Experts from UCL, Royal Free Hospital, and biotechnology company Freeline Therapeutics tested and are still evaluating a new type of adeno-associated virus (AAV) gene therapy candidate, called FLT180a, to treat severe and moderately severe cases of the condition for the paper, which was published in the New England Journal of Medicine.

Haemophilia B is a rare genetic bleeding disorder that is passed down from parent to child. It is caused by low levels of the factor IX (FIX) protein, which is needed to make blood clots that stop or stop bleeding. A more severe form of haemophilia B is far more common in men since the gene that makes the FIX protein is found only on the X chromosome.

Currently, haemophilia B sufferers must administer recombinant FIX, or regular replacement therapy, to themselves on a regular basis (often weekly) to stop severe bleeding. Patients may still have crippling joint injuries despite breakthroughs in treatment.

The Phase I/II multi-center clinical trial called B-AMAZE and the related long-term follow-up study found that a single treatment with FLT180a led to sustained production of FIX protein from the liver in nine out of ten patients at four different dose levels. This meant that regular replacement therapy was no longer needed.

Ten men with severe or moderately severe haemophilia B out of 17 who were screened and were 18 or older took part in the 26-week FLT180a trial. All of them are also taking part in the 15-year follow-up study to see how safe and long-lasting FIX expression is.

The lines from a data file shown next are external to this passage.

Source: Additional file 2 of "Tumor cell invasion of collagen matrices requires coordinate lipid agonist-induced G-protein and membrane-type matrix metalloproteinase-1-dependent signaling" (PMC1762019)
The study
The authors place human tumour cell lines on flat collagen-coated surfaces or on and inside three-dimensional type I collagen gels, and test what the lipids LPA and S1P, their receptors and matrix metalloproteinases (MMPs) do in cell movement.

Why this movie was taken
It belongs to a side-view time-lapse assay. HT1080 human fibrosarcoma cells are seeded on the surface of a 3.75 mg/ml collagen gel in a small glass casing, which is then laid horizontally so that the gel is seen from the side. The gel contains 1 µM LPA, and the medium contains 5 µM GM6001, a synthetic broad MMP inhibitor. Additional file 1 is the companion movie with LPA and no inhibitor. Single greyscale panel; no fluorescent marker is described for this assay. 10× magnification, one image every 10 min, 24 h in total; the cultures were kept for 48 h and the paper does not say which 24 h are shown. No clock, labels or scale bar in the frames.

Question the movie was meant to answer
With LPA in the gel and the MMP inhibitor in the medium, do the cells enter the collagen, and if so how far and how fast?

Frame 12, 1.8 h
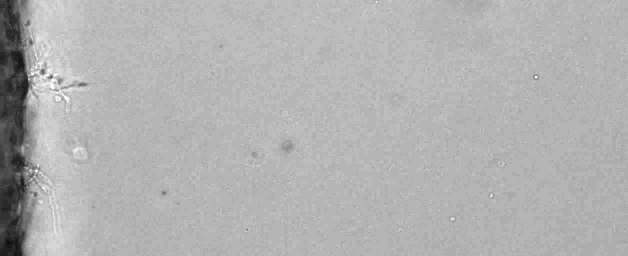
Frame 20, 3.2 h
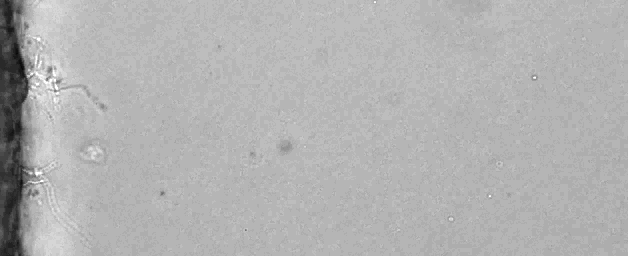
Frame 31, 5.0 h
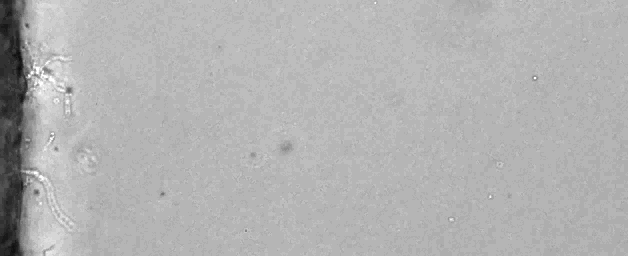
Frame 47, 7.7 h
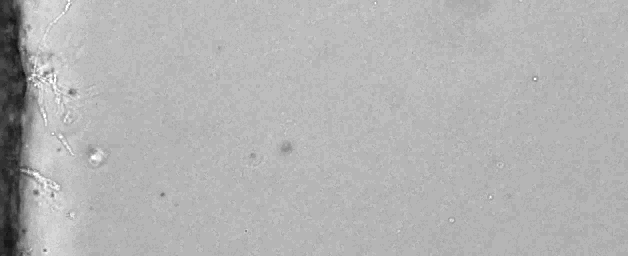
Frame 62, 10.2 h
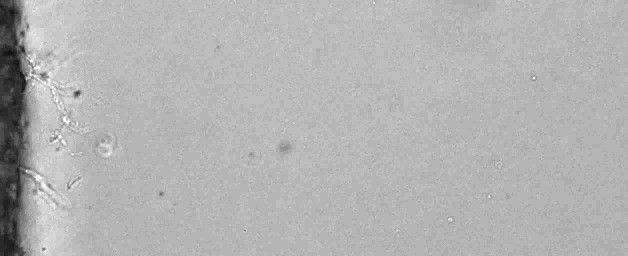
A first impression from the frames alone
A round cell travels smoothly inward and then back without spreading. Seen: between about 1.8 and 15.7 h the rounded cell shifts inward by roughly two of its own diameters, then returns by about one diameter by 20-21 h. The nearby round remnant and the rod's outer end stay almost in place, so whole-gel drift does not explain it. The notes recorded short steps and leaned toward death or defocus; the joined path is gradual and changes direction once. Established: tumour cells with MMPs blocked can switch to rounded, contractility-driven movement. Inference: this may be slow amoeboid movement that reverses as the LPA cue weakens or a pore closes. Passive carriage by neighbours' pulling or by local gel flow remains possible.

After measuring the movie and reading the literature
One rounded cell shuttles near the gel surface
With its collagen-cutting enzymes blocked, one cancer cell near the gel surface balls up, creeps inward with at least one clear retreat on the way, slides back and then briefly stretches inward again, ending little deeper than where it began.

What cannot be tested comes first. There is no ROCK inhibition, actin or death marker, and no bead in this cell's focal plane, so what drives the movement is unknown. The finding rests on one cell.

That cell does move. After registration on gel specks that stay within about a pixel, its centre goes from x=79 at frame 13 to 118 at frame 95 and back to 98 by frame 123, about 1.7 diameters in and 0.9 out. A second tracker with no hand seeds, run forward and backward, gives the same path to within 0-3 px.

The description needs correcting. There is a clear earlier retreat of 11 px at frames 22-29 and a smaller one of 5 px at 62-75. In frames 1-9 the same object is an elongated cell already reaching x=99-112; it collapses into a ball by frame 12. Its later maximum edge is 129, so only about 17 px of new depth is gained, less than one diameter. At frames 132-136 it pushes out a process again and then withdraws it.

The simplest account is a living cell that cannot widen the gel and moves in and out of space it had mostly reached before. Re-extension argues for life. A change-per-frame test is weaker support: the cell changes more than a static ring (5.8 against 2.7), but bright debris scores 4.7. Passive carriage has not been excluded: the tip of a neighbour's thread moves the same way (+5, then -7 px; level correlation 0.51), although step by step they are uncorrelated (-0.1) and the thread is already shortening before the cell's main return. Gel patches nearby do not shift, but many match poorly and lie in another focal plane. Amoeboid invasion, or travel along a cleft or the glass, also stays open. LPA fading is unneeded, since the first retreat is at 3.5-4.7 h.

Other movies: the in-and-out trip is seen in 0 of 4 opened. Its inward leg is seen in 1 of 2 round cells with TIMP-3, where surface and markers also converge. None of 12 embedded objects with GM6001 compares.

The paper says invasion is completely blocked, yet Fig 3D plots 40-60 um of stalled entry. Fig 7 shows an embedded cell turning back too. In the passages read, rounding and reversal are not described. The nearest paper opened, PMC6627020, reports HT1080 cells with GM6001 losing net progress while still moving in oscillations. What is left as new is a single, day-long surface example: modest interest.

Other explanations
1. Bleb-driven (Rho/ROCK) amoeboid invasion of fresh gel, about 11%. For: rounded while moving; the inward leg in 1 of 2 S8 cells. Against: only about 17 px beyond its earlier edge; blebs not resolved. Untested.
2. Movement on a free surface or cleft, e.g. gel against glass, about 12%. For: out of focus while neighbours are sharp; the paper shows 2D movement is MMP-independent. Against: slow (2-3 um/h) compared with 0.21 um/min in 2D. Depth unknown.
3. Passive carriage by neighbours or local gel strain, about 13%, raised after a check. For: a thread from a remnant points at the cell in f84-95, and its tip moves +5 px while the cell goes in and -7 px while it goes out. Against: step-by-step correlation -0.1; the thread is already shortening by f94-98, before the cell's main return at f106-123; the tip moves under half as far; gel patches 20-40 px away move 0-1 px, though many correlations are only 0.4-0.7, blank patches may lock on camera pattern, and the focal plane differs.
4. Dead cell or debris, about 3%: re-extension argues against it, but there is no marker.
5. Drift or focus artefact, about 1%.

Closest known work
PMC6627020, opened, nearest: HT1080 in 3D collagen with 5 uM GM6001; as confinement rises, net (beeline) migration falls while cell and nucleus keep moving, with speed oscillations and lateral 'swinging'. Same: line, inhibitor, motion with little net progress. Differs: embedded, nucleus tracked over hours at minute intervals, no LPA. Left as new: only a single-cell, about 20 h rounded in-and-out path at a gel surface.
PMC10753497, opened: MMP-inhibited cells move along clefts between collagen gels; matches rival 2, but collective, from spheroids.
PMC5660204, abstract opening only: MMP inhibition rounds cancer cells on stiff gels.
PMC7253430, abstract opening only: HT1080 can be made amoeboid in 3D collagen.
PMC1762019, source paper, opened.
Two ids tried from memory (PMC3691458, PMC2172637) were not in the open collection and carry no weight here.

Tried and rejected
Drift and duplicate frames: excluded. NCC shape-change as a life test: failed to separate cell from ring. Aligned residual: separates cell from ring and blank, but not clearly from bright debris. Gel-patch matching: no shift, but low correlations in blank gel. Neighbour-thread correlation: level 0.51, steps -0.1, so ambiguous and counted partly against active movement. S1 automatic front detection failed; scale is an eye estimate. S8 template tracking slipped to cell edges, redone with seeded centroids; those S8 seeds were placed by eye and not checked by a seedless run. My earlier suggestion that the S8 cell makes this more than a one-movie curiosity is withdrawn.

“Removing the need for haemophilia patients to regularly inject themselves with the missing protein is an important step in improving their quality of life,” says Lead author Professor Pratima Chowdary, adding “the long-term follow-up study will monitor the patients for durability of expression and surveillance for late effects.”

AAV gene therapy delivers a functional copy of a gene directly to patient tissues to make up for one that isn’t functioning properly by employing a package made from the proteins found in the virus’ outer coat. The blood is released with newly created proteins, and a single infusion can have long-lasting benefits.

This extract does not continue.